Thanks Chickpea. It does sound similar. I'm happy and keen to learn the approach - I've really enjoyed understanding why it is suitable for my data etc - it was me who realised I needed to use it and sort of had to persuade one of my sups about why it was necessary. So I have no qualms about defending the approach and writing a strong justification for it vs alternatives. I just feel a bit worried I suppose, having met with the new sup who was specifically asked to join for support with this, and then he says in the meeting that he actually isn't 100% sure of whether we've done it right (not whether it is the appropriate method but whether we're actually doing it right in the software), and why don't I just do a simpler approach (even though the simpler approach doesn't reflect the data structure and would violate a major assumption!). I was a bit shocked I guess. And I'm wondering who I could talk to. I guess it is just luck if I get to talk to someone in my department who knows someone else who is more skilled in using the approach...

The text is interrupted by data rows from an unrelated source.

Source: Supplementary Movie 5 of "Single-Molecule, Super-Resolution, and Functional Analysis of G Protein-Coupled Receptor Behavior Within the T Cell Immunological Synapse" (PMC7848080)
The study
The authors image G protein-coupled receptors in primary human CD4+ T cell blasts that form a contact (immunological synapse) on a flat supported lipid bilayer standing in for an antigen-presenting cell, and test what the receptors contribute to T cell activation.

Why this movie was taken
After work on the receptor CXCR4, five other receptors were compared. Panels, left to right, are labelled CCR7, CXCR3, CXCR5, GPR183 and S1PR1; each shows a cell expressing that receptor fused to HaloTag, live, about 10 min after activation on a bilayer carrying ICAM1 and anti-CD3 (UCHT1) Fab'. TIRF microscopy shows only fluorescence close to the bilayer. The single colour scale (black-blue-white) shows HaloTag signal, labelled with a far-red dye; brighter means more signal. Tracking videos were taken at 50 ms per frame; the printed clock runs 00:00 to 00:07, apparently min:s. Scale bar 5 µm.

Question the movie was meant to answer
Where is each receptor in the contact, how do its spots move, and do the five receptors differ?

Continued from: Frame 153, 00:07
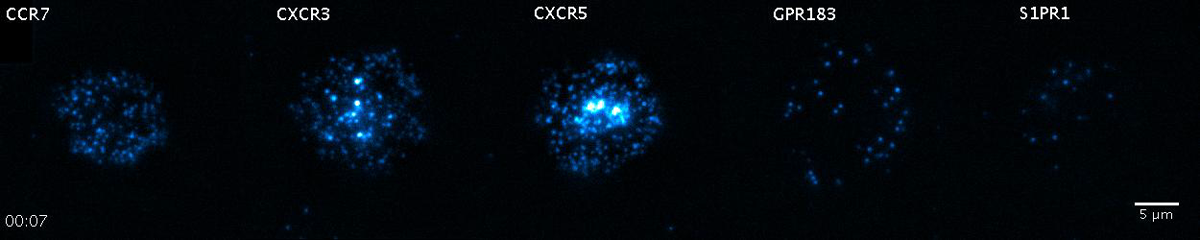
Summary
The activated T cells arranged five migration receptors differently within their synapses, and two of them slowly moved receptor inward beneath rapid local exchange. The CXCR5 cell kept two dense central patches in place from 00:00 to 00:07 while dim outer spots reshuffled within fractions of a second, as diffusion would produce. Its longer-lived outer spots crept toward the centre at about 0.09 µm/s; one below the centre travelled about 0.8 µm and faded at the central zone's margin near 00:06–00:07. The inner contact's share of signal rose from about 27% to 32%. The CCR7 cell did the same at about 0.06 µm/s: its rim dimmed by more than half while its inner share rose from about 13% to 19%, partly filling a sparse centre that already held a few steady spots. The CXCR3 cell kept bright sites fixed with no consistent inward drift, gained a new site within about 0.2 s at 00:05, and merged its upper pair by 00:07. GPR183 and S1PR1 stayed sparse and mainly peripheral and lost over 40% of their spots, probably largely through bleaching. The main patterns were already established when recording began.

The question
The movie answers the location question fairly clearly for these cells and the motion question partly. CXCR5 concentrates centrally, CXCR3 combines central or midway clusters with broad scatter, CCR7 is dispersed around a sparse centre that partly fills, and GPR183 and S1PR1 are mostly peripheral. Three kinds of motion appear. Dim or sparse spots diffuse: GPR183 and S1PR1, the easiest to follow, spread almost in proportion to time, at roughly 0.1 µm²/s, with some slower spots. CXCR3, CXCR5 and CCR7 also have held spots. In CXCR5 and CCR7 these held spots drift inward; in CXCR3 they do not, and too few are available to decide for GPR183 and S1PR1. Crowding makes spot identities uncertain in the three denser cells. One cell per receptor, different densities and bleaching prevent ranking the receptors or generalising, and the movie does not test whether they affect activation.

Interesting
First, CXCR5's slow inward movement comes from all sides and matches the mean actin flow measured in other T cell synapses, 0.088 µm/s (PMC2912367). CXCR4-expressing cells in a companion movie also move held spots inward at about 0.05 µm/s, and weakly so even without anti-CD3. I am confident of the movement, but only moderately that actin flow rather than contraction of the contact drives it. A two-colour actin marker, with flow stopped by drugs, would test this.

Second, CXCR3's held sites do not share the drift, yet one appears abruptly and others change brightness independently. Vesicles arriving beneath the membrane would fit, as would capture of surface receptor. Confidence in the mechanism is low. A membrane-impermeant HaloTag dye, pH-sensitive tag or clathrin and endosome markers would distinguish these.

Third, CXCR5 and GPR183 cells have small outer areas where receptors meet and part: one CXCR5 patch recurs at the same place between 00:03 and 00:07 beside a nearly empty gap, and three GPR183 spots merge for about 0.9 s before separating. Local corrals, membrane lift-off or chance meetings could contribute. A membrane dye, interference reflection microscopy and mild actin disruption would test them.

It sounds like you have a really good handle on why the technique is suitable, but just need some help implementing it. That said, if you plan to get a statistician involved, I'd do it at an early stage as is possible. I've been the person people have come to at the end of a process to 'check their work' and it's very frustrating on both sides if something was flawed at the outset and the whole thing is wrong. I don't think you'd fall into that trap as you're taking a considered approach, but as a general rule I'd say the sooner the better for statistician involvement.

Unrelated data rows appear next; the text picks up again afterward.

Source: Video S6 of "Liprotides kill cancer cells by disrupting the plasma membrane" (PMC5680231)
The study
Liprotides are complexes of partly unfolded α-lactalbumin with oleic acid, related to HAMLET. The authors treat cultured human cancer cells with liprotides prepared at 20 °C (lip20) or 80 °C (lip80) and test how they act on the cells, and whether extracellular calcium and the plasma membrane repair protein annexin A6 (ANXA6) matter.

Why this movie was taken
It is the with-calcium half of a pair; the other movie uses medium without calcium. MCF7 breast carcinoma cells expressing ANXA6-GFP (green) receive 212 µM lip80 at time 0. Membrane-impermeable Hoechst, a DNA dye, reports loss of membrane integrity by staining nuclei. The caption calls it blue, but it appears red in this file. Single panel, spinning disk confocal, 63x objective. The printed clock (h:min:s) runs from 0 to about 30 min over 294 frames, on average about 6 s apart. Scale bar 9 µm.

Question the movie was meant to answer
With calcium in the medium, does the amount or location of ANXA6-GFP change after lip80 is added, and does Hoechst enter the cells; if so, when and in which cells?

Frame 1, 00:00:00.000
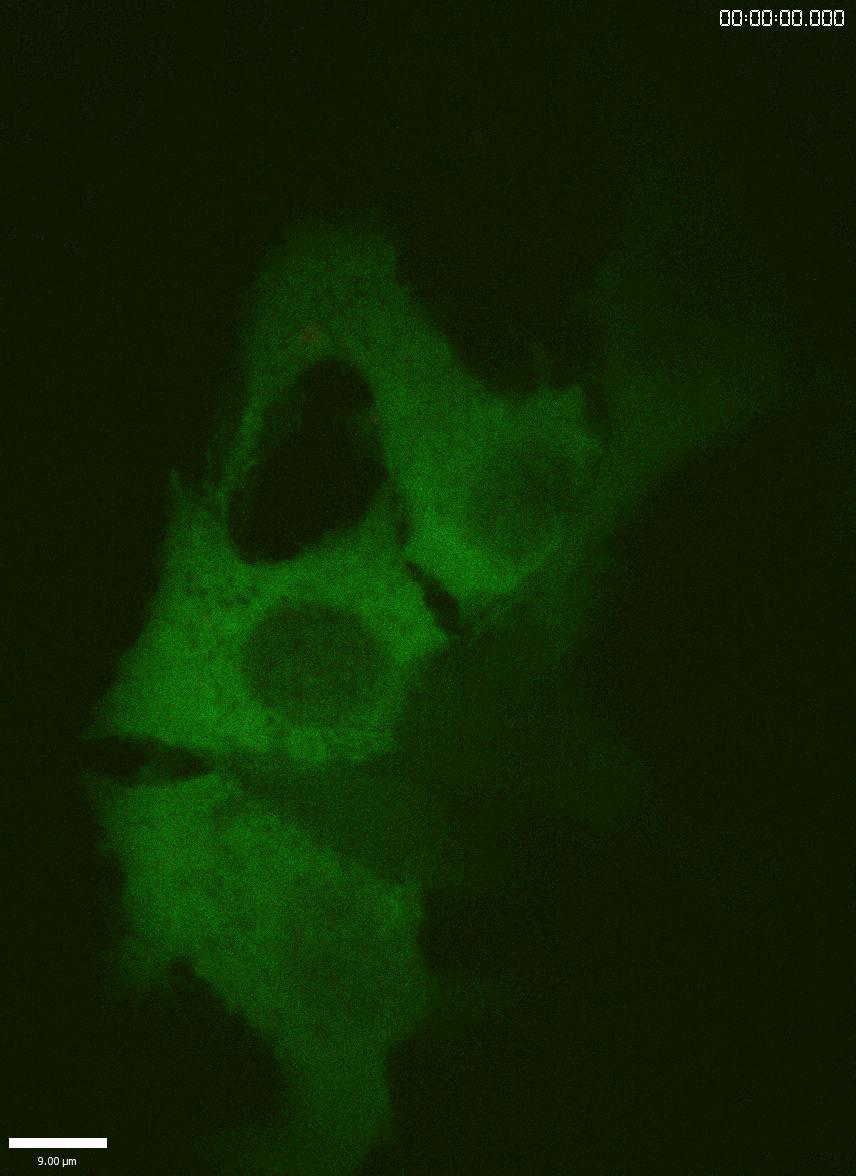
These MCF7 cells are at rest, with their plasma membranes still separating a low-calcium cytosol from calcium-rich medium. Annexin A6 works as a calcium sensor for membrane damage: it is known to stay largely soluble at resting calcium (around 100 nM), and to bind negatively charged phospholipids on the inner membrane face when calcium rises. At a wound, incoming calcium recruits it to the torn edge, where it helps fold and constrict the membrane closed.

Lip80 delivers oleic acid and partly unfolded α-lactalbumin to the cell surface. The experiment asks whether that lets in enough calcium to move ANXA6, and whether the membrane then fails badly enough to admit Hoechst, which would light up on nuclear DNA. The two reporters can separate calcium entry from outright permeability to the dye.

For now ANXA6-GFP is spread through the cytosol of three well-expressing cells, with no continuous rim at their edges, which fits low calcium. Their nuclei hold less of it, clearest in the middle cell; small dark spots in the cytoplasm are probably vesicles or other organelles that exclude it. Dimmer neighbours probably express less or lie partly out of focus. No nucleus is Hoechst-stained, so these membranes still exclude the dye. The cells are spread and touch their neighbours in places, with open gaps between them.

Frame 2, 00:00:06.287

Does your department/faculty have any kind of central data/analysis support unit. Some places have regular drop in sessions for scenarios like this.
Thanks Hazy Jane! I've just found out that we can get statistical advice from the biostats dept! I have to send an email detailing my scenario and what I need the support with and they should hook me up for a session with someone.
Now I have another question... I guess the best way to be with my supervisor is transparent about what I want to do... (go talk to someone else). I am now worried that he will not take it well that I want to chat to someone else. Any advice on that front?
I got some stats advice during my Phd. I think I just said to my supervisor that's I had the opportunity to speak to a statistician so I had done it. I never looked at it like I was going because they didn't know what they were doing, I viewed it as being fur my benefit. Maybe sell it these terms?
Thanks Teaddict. It's more a matter of someone checking the R code really. I've attended workshops, read and done so many tutorials etc that I'm stuffed with knowledge on the approach. Just need a person who actually uses it and is skilled enough to be able to map their statistical knowledge on to a different research area to say, "yes, what you've done is right", or "no, you need to change that, otherwise...". Hoping I'll find someone at uni at the drop in thing. Otherwise, asking an external statistician would basically achieve the same function but at a cost.